Por otro lado, Putin ha articulado un conjunto de ideas conservadoras que lo presentan como arquetipo para los populistas de extrema derecha. Entre las mismas se encuentran sus críticas al relativismo moral, a los excesos en la tolerancia de la diversidad, a la negación de las identidades y los valores tradicionales, a la aceptación de los matrimonios y las relaciones homosexuales. De acuerdo a Franklin Foer: “Los populistas de extrema derecha del mundo –desde Rodrigo Duterte en Filipinas, hasta Nigel Farage en Gran Bretaña, pasando por Donald Trump en Estados Unidos- se refieren a Putin como a un héroe” (“Its Putin World”, The Atlantic, March 2017).

¿Pero resulta sincero este ideario de Putin? De nuevo, en palabras de Foer: “Luego de la crisis económica global del 2008, el populismo comenzó a hacerse sentir en Europa. Putin y sus estrategas percibieron que ello podía ser el comienzo de una disrupción mayor, susceptible de complicarle la vida a sus rivales geoestratégicos… Con las masas a punto de irrupción, el Presidente ruso se dio cuenta que se le abría una gran oportunidad. El podía presentarse como el nuevo líder del conservatismo” (ya citado).

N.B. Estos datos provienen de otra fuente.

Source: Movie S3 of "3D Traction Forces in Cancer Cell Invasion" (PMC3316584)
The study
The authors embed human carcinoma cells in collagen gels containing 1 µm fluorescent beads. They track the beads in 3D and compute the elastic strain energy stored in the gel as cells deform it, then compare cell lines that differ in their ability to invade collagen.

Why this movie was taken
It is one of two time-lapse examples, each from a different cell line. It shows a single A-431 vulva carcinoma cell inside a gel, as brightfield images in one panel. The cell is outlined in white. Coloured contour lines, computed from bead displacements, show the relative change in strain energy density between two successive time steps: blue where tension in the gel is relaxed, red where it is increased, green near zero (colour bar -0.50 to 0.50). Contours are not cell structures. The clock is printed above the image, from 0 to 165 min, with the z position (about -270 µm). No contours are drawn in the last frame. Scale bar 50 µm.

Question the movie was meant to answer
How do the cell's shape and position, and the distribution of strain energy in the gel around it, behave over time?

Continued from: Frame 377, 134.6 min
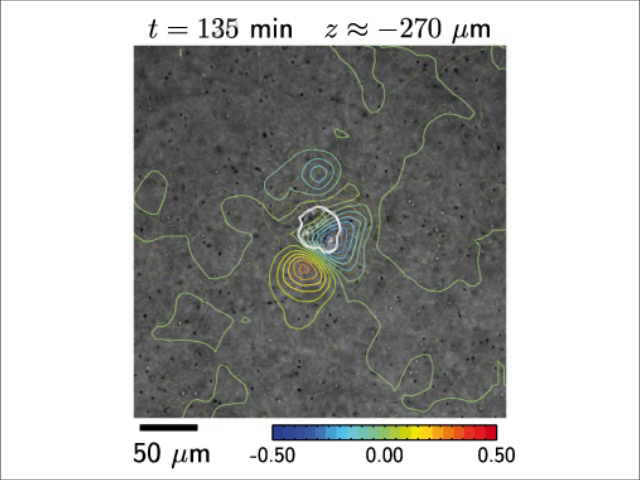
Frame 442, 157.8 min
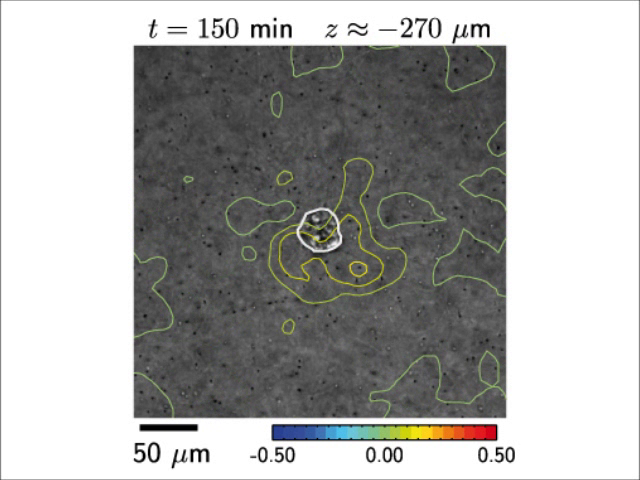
The A-431 cell is about to add a small, diffuse load to the collagen around its lower half instead of swapping a strong pull between flanks. In the 150 min map, which describes the step to 165 min, strain energy rises weakly from the lower site round to the neighbouring flank, with a narrow arm running up past that flank. The faint peak lies 20–25 µm beyond the edge, and no nearby gel shows marked relaxation.

The lower site, mapped as steeply loaded between 135 and 150 min, is not released. It gains slightly, so the cell may hold this pull through retained integrin adhesions, unlike its earlier bursts, which were released in the next step. A displacement error at 150 min would have predicted a fall here, but one at 135 min could still explain the earlier exchange. Beads below the cell moved inward by only about 0.1 µm over that step, so the mapped pull is uncertain in this plane. Those above it moved outward by 0.3–0.4 µm, in keeping with the mapped easing there.

The outline reached by 150 min is rounder, its lower indentation filled out, and the body remains in place. A modest, distributed rise in actomyosin tension would fit, without polarisation or invasion.

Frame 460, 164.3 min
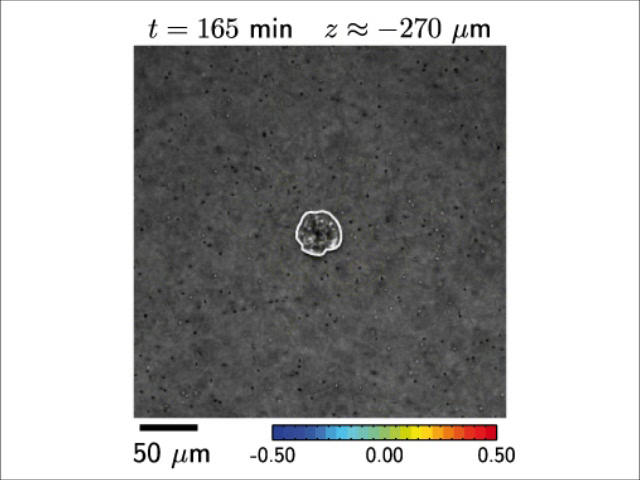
The A-431 cell ends the recording compact, roughly 40 µm across and in nearly the same place, so nearly three hours of fluctuating pulls have not become invasion. Its outline is rounder and about a quarter larger in area than at the start. Contours are absent at 165 min probably because no later time point exists for comparison, so this is not evidence that tension has vanished.

A map at 0 min and none at 165 min fits maps that each describe the step after their clock time, and the direction of bead movement agrees. The 150 min map's weak tightening therefore occurred while the cell reached its present outline. Its lower edge advances about 3–4 µm, with a small notch beside it, its upper edge follows by about 2–3 µm, and beads on one side of the lower gel move about 0.5 µm toward it. Modest actomyosin contraction may have drawn the body toward lower integrin anchorages, although slight refocusing could mimic this. Such short-lived, redirected pulling without polarisation would stretch and release collagen without carrying the cell forward.

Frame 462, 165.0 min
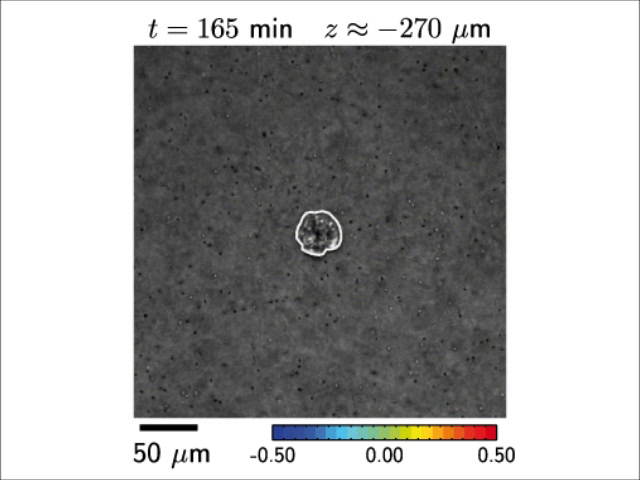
The A-431 cell shows no further change. The 165 min state is simply held while the last faint trace of the 150 min map clears, so this says nothing about whether the cell is mechanically quiet. The unobstructed view confirms a rounded, granular cell with a small notch in its lower edge and no resolvable protrusion into the collagen.

Over the whole recording the cell stays mostly compact. Its centre strays by about 8 µm around 60 min, when the upper edge withdrew, but ends only about 4 µm from where it began. Strain energy around it rises and falls at a few recurring sites. Collagen beyond the upper corner is back where it started, whereas some below the cell still sits almost 1 µm nearer to it, as if part of a lower pull is kept. Actomyosin pulling through short-lived or repeatedly reused integrin adhesions would explain this. What seems to be missing is a lasting front–rear axis that could turn pulling into advance, rather than the ability to pull. One cell in one plane, mapped as relative change, cannot show its total force or exclude slower invasion later.

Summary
A-431 carcinoma cells probably load collagen by actomyosin contraction through integrin adhesions, though neither is labelled here. Stretched fibres store strain energy and return it when contraction or grip eases. Each map describes the 15 min after its clock time, as bead movement confirms.

Mapped changes are weak until about 30 min, although beads creep up to 1 µm inward by 15 min. Strong tightening on one side at 30–45 min, while the cell spreads, is followed by release at 45–60 min, when its upper edge withdraws and a short side protrusion appears. The lower gel tightens at 60–75 min. At 75–90 min the lower gel slackens, the gel beyond the upper corner tightens steeply and the protrusion disappears. The upper gel drops off the scale at 90–105 min and keeps easing until 120 min. The maps then show the protrusion's former flank tightening at 120–135 min and exchanging load with the lower site at 135–150 min, but bead movement in this plane supports these last changes only weakly. Weak, diffuse tightening follows. At 165 min the cell is still compact.

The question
The movie answers this clearly for one cell in one plane. Its shape stays compact apart from a short protrusion (60 and 75 min) and a blunt nub (90 min). Its centre strays about 8 µm around 60 min but ends about 4 µm from its start, as frames 0.0 and 165.0 min show. Strain energy changes are uneven and short-lived. They recur at a few sites near the cell and change sign, as at the upper site in frames 77.0 and 92.3 min and the lower site in frames 120.3 and 134.6 min. No lasting front–rear pattern emerges.

It answers only partly for the total stored energy, because the contours show relative change. It does not show why the cell stays put, and one cell in one movie offers no comparison with an invasive line.

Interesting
First, the collagen behaves almost elastically at the upper corner. Beads there come 1 µm nearer by 45 min and 1.7 µm nearer by 90 min, yet return to within about 0.2 µm of their start by 60 and 120 min. In other work, collagen recovers almost fully from brief stress but keeps residual strain when stress is held longer (PMC5635002). Pulls this brief may therefore leave no lasting aligned track to follow. Confidence is moderate for the recoil and low for the consequence. Fibre imaging before and after each burst would test it.

Second, the cell appears to reload the same lower site (30–45, 60–75 and 135–150 min), with foci within about 5 µm, and to pull twice in an upper region, with foci about 20 µm apart. Retained adhesions or locally aligned fibres could act as lasting anchorages. Confidence is moderate for the bursts before 105 min, where beads move as mapped, and low for the exchange around 135 min, which a displacement error could create. The off-scale peak, about 30 µm beyond the cell, may also be exaggerated. Imaging paxillin and fibres every minute, with cell-free controls, would test this.

Third, shape and load change together: edges spread toward gel as it tightens (30–45 and 60–75 min) and withdraw as it recoils (45–60 and 105–120 min), and the nub lengthens while its gel tightens (75–90 min). The protrusion may also grip, since gel beyond its tip moved about 0.8 µm inward at 60–75 min, but it vanished by 90 min. Extension and traction may thus be coupled at each edge, with no single edge sustained as a front. Confidence is low to moderate, as refocusing can alter outlines. Actin and adhesion imaging, local Rac photoactivation and comparison with invasive cells would test it.

Pero en adición a su admiración por Putin, los populistas de extrema derecha lo ven como un aliado natural en función de un conjunto de consideraciones más amplias. Tal como lo expresa Ronal Brownstein: “Para el populismo nacionalista y conservador tanto de Estados Unidos como de Europa, las prioridades internacionales de Putin lo convierten en un aliado. Entre éstas se encuentran la resistencia a la radicalización islámica, el fin de la integración económica global, la lucha contra la secularización de valores… Los partidos populistas europeos comparten prioridades comunes con Putin en áreas tales como la restricción de la inmigración, la desarticulación de la globalización económica y política (lo que entraña la renuncia a la Unión Europea y, para algunos también, la salida de la OTAN), medidas más duras contra el radicalismo islámico y una clara oposición al liberalismo cultural y la secularización. En todos estos frentes, Putin es un aliado” (“Putin and the Populists”, The Atlantic, January 6, 2017).

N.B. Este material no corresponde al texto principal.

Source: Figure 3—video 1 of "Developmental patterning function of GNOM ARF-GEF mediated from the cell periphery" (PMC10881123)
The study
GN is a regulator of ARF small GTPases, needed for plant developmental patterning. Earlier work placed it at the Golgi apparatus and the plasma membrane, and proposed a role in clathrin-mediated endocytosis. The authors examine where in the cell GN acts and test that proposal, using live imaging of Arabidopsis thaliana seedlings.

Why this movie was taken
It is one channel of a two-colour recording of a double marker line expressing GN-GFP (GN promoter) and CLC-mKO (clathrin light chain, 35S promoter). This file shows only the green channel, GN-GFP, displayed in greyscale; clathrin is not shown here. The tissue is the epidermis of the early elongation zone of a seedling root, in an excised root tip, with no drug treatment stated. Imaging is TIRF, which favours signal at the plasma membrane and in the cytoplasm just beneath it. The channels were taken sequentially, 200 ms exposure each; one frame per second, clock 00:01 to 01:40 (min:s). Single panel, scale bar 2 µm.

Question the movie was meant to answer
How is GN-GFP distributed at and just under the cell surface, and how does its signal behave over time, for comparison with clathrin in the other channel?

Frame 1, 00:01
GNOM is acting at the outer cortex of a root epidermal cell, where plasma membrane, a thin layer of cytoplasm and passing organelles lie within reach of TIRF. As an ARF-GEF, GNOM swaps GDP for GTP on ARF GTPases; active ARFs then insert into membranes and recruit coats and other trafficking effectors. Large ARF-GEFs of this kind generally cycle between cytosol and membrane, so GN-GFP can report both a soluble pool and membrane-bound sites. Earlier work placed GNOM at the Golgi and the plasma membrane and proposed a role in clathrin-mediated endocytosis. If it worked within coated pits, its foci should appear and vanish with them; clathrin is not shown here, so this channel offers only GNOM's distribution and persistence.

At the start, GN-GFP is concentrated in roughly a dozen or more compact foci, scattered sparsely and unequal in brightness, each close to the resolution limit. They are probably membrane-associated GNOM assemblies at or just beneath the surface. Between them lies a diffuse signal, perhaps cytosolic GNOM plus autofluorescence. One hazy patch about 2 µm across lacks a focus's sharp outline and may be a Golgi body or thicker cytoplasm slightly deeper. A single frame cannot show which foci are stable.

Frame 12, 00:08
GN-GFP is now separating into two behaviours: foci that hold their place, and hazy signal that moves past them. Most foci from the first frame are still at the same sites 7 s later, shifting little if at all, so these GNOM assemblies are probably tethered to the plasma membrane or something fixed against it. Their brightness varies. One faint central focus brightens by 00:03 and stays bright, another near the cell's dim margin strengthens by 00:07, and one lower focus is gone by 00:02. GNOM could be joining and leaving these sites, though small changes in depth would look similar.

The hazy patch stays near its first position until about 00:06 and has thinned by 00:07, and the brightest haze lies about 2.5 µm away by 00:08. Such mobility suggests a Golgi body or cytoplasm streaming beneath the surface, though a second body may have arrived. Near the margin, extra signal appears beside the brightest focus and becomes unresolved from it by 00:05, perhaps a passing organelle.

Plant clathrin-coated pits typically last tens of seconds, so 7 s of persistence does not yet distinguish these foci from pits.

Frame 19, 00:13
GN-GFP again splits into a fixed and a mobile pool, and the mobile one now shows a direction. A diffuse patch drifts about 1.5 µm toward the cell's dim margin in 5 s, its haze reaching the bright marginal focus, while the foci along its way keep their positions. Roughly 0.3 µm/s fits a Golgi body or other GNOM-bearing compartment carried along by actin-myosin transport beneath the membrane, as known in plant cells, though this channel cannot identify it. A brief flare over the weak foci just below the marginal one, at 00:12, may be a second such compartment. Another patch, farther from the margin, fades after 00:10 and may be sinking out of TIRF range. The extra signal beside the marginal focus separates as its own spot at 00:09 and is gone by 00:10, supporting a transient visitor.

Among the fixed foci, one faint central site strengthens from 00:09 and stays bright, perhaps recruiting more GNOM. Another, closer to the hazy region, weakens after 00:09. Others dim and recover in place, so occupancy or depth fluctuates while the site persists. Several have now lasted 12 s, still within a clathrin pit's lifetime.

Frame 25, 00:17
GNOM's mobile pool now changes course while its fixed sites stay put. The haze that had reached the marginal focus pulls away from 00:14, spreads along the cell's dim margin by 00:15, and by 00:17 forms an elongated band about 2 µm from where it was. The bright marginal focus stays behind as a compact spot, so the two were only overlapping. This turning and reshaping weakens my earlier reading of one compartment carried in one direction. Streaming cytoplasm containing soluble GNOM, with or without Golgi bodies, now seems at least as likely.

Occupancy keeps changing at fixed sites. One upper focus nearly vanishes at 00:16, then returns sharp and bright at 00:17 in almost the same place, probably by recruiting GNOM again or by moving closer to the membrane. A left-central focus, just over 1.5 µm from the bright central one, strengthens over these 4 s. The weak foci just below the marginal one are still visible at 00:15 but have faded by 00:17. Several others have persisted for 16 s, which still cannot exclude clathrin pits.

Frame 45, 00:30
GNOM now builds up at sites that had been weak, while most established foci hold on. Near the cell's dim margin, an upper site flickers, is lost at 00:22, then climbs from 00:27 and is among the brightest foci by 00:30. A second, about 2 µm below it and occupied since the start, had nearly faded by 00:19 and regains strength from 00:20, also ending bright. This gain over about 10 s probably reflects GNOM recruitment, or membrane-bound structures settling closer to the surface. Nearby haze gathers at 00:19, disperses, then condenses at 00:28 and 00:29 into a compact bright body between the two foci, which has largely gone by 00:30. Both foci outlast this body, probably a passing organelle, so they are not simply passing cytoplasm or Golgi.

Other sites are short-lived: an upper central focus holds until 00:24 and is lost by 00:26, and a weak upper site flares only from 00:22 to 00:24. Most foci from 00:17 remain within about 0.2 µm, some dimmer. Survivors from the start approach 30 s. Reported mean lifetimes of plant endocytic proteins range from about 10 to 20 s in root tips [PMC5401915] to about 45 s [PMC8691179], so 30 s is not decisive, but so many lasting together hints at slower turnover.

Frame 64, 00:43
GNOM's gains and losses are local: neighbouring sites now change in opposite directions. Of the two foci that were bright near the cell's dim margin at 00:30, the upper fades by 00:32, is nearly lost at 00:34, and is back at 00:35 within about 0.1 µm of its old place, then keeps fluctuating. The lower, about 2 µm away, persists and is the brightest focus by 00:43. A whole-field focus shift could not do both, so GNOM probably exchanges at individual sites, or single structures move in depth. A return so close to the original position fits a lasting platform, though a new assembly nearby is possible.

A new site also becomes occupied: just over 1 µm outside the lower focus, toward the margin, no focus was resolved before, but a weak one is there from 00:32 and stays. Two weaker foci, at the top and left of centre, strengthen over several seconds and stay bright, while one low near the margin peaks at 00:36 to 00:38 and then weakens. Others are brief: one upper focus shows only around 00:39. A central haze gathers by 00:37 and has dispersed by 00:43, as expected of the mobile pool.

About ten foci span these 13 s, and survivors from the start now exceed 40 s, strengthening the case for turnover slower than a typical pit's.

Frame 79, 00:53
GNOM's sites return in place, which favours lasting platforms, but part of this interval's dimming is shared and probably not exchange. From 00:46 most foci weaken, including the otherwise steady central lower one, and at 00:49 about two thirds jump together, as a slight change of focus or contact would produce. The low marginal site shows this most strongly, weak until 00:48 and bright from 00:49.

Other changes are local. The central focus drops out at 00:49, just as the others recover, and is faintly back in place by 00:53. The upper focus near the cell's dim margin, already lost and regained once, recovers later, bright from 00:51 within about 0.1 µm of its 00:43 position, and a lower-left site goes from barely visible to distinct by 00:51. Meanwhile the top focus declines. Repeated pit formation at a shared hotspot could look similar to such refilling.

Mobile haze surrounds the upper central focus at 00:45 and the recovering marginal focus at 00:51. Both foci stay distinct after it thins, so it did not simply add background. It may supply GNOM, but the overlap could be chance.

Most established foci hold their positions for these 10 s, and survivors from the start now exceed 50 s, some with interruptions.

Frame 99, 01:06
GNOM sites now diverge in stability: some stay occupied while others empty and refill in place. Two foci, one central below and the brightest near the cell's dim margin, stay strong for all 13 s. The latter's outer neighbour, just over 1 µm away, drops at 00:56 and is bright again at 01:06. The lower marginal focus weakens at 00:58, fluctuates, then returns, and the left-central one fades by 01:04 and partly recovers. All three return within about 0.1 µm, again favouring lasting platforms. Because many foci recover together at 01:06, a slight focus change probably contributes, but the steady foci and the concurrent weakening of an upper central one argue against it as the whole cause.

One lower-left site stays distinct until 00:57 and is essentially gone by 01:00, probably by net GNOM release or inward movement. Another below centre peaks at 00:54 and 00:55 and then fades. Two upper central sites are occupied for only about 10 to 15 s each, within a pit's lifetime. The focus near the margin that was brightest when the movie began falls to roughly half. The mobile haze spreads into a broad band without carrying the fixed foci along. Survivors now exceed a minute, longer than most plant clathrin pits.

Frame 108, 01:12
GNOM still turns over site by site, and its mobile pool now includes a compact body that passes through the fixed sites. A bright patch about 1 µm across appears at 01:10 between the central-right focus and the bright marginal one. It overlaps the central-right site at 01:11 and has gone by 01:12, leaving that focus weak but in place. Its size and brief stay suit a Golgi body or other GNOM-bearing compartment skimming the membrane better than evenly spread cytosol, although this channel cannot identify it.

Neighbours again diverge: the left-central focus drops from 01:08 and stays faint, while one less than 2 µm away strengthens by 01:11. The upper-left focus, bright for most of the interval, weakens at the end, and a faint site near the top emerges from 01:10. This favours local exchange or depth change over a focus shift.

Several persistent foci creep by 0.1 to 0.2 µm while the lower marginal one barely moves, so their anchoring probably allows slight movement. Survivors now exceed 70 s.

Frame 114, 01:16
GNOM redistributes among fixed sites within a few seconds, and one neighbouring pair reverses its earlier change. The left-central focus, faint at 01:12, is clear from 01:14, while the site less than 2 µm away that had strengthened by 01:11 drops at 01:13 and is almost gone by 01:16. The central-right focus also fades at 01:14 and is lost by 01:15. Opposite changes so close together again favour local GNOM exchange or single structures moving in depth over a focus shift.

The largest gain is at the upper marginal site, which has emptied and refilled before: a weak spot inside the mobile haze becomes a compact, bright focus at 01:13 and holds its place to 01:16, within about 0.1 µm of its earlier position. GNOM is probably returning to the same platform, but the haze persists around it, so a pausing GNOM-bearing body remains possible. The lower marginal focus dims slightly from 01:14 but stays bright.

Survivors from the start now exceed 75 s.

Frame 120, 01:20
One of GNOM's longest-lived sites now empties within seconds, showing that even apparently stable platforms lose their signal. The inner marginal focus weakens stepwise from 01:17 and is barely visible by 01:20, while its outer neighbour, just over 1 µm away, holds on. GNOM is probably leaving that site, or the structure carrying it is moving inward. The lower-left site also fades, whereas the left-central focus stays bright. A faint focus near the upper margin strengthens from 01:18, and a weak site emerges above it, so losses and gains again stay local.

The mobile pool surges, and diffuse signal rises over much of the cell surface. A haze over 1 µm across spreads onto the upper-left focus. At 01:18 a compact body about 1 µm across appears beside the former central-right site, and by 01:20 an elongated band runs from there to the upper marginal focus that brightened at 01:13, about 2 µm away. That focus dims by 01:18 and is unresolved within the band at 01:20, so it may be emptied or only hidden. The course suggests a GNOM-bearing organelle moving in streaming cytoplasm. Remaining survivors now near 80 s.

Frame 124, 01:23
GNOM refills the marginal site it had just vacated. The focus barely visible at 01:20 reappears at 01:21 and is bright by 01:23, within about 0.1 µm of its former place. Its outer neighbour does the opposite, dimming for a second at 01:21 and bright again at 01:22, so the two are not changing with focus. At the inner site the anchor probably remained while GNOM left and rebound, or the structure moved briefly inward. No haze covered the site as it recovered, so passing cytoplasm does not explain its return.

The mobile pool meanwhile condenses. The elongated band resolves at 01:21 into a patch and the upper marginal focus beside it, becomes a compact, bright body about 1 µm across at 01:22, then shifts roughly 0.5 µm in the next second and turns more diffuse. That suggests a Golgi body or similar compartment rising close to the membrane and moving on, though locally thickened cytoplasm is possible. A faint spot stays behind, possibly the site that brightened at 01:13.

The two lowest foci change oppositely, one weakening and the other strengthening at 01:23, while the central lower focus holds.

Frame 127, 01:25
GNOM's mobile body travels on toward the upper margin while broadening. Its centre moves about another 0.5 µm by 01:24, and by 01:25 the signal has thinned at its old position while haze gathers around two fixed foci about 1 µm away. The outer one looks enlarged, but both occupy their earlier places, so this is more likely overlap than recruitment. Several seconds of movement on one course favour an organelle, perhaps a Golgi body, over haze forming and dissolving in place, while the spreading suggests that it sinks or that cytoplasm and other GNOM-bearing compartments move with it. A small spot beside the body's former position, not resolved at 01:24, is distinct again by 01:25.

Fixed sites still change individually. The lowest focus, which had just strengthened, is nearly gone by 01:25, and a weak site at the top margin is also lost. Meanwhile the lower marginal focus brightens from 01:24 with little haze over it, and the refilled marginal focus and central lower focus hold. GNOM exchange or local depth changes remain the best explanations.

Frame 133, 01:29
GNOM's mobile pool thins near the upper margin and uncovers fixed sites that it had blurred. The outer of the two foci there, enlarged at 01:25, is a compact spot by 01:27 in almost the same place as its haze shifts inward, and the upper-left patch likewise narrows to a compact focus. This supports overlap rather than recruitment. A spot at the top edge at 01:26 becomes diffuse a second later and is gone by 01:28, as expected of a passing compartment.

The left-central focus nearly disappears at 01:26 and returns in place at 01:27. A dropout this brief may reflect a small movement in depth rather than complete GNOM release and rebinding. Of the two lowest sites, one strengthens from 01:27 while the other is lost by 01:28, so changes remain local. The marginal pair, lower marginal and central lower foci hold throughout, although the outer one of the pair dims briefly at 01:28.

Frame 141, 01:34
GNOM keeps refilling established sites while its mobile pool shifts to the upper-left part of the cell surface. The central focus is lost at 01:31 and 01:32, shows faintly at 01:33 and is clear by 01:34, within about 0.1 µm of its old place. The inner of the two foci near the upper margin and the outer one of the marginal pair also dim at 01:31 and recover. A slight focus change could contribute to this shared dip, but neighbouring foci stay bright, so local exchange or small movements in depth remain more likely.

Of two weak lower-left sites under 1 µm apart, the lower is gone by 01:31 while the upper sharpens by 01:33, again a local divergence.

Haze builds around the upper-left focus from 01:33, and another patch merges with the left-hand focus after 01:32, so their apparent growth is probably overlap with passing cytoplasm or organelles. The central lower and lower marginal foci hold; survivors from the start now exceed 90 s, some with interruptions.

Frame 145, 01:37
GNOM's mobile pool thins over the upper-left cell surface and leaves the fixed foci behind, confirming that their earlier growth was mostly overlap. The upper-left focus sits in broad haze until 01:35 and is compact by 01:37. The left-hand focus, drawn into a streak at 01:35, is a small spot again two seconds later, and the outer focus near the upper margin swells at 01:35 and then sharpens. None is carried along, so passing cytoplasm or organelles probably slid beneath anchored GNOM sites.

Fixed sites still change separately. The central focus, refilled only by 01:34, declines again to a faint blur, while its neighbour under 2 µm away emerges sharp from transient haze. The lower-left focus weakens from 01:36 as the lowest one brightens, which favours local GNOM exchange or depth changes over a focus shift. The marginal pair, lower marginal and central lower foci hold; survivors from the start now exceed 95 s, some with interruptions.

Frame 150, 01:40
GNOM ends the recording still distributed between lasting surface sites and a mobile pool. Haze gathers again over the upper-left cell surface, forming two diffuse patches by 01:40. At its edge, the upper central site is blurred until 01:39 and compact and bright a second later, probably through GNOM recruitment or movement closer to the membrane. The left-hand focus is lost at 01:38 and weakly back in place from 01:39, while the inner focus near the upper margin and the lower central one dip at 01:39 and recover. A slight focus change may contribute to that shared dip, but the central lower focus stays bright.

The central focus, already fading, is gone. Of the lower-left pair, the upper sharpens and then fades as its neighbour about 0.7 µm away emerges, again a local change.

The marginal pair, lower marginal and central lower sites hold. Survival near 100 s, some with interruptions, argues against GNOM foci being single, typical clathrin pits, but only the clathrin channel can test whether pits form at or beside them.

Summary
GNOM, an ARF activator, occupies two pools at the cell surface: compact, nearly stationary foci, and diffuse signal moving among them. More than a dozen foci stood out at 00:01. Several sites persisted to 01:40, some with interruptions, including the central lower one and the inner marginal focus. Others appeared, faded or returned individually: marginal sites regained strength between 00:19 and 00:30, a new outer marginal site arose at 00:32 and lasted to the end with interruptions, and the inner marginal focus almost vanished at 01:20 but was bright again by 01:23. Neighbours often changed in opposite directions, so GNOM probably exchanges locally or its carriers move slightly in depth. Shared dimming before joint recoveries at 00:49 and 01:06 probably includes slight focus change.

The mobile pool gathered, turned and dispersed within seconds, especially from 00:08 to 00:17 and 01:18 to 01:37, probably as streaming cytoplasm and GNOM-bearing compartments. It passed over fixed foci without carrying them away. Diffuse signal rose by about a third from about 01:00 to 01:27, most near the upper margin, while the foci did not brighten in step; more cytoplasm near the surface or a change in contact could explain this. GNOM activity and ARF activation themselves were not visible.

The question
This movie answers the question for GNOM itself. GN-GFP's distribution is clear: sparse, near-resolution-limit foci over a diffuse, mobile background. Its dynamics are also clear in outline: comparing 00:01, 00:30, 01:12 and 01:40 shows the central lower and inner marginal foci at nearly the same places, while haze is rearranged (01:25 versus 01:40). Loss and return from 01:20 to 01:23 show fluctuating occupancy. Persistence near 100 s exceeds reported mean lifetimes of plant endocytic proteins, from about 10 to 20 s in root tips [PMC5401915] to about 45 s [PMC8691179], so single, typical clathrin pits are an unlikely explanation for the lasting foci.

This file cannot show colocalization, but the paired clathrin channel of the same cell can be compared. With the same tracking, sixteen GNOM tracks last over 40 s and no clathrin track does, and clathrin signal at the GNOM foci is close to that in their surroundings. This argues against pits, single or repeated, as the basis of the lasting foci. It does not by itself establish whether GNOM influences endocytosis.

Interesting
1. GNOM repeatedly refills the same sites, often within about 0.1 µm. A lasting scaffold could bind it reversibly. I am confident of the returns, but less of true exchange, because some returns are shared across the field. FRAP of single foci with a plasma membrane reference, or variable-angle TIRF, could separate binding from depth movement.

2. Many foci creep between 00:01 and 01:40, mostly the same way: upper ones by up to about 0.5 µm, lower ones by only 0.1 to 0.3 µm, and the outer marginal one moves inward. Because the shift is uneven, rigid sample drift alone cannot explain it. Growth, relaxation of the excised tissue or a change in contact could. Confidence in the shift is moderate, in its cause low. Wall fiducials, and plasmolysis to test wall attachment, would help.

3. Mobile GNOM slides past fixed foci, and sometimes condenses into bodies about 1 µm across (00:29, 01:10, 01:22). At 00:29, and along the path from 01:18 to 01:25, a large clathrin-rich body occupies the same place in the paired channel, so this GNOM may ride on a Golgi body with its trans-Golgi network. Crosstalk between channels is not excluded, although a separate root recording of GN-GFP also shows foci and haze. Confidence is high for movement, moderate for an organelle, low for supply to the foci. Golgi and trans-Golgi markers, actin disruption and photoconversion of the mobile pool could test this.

Sería ingenuo no asumir que el objetivo real de Putin detrás de este romance con los populistas, no sea otro que el de minar el poder de sus rivales occidentales desde adentro. A través de la desestructuración del establishment político occidental, del debilitamiento de la red de alianzas controladas por Washington (particularmente la OTAN) y del resquebrajamiento de la Unión Europea, Rusia estaría logrando sus grandes objetivos geoestratégicos sin necesidad de disparar un tiro. Un status quo que colocaba a Rusia en permanente situación de defensiva, está siendo así alterado en claro beneficio de este país. El populismo, bajo esta perspectiva, ha pasado a convertirse en un instrumento fundamental al servicio de sus intereses. La promoción de este movimiento se inserta dentro del amplio conjunto de iniciativas desarrollas por Putin para crear problemas a Occidente.

David Brooks se preguntaba: “¿Cuál es el ser humano más influyente del planeta? Para mi la respuesta es clara: Vladimir Putin” (“Vladimir Putin, the Most Influential Man in the World”, The New York Times, April 2, 2018). Para un país que constituye apenas la décimo segunda economía del mundo, cuatro puestos por debajo de Brasil y apenas por encima de Australia y España, lograr un nivel de influencia tal es un logro extraordinario. El factor Putin hace la diferencia.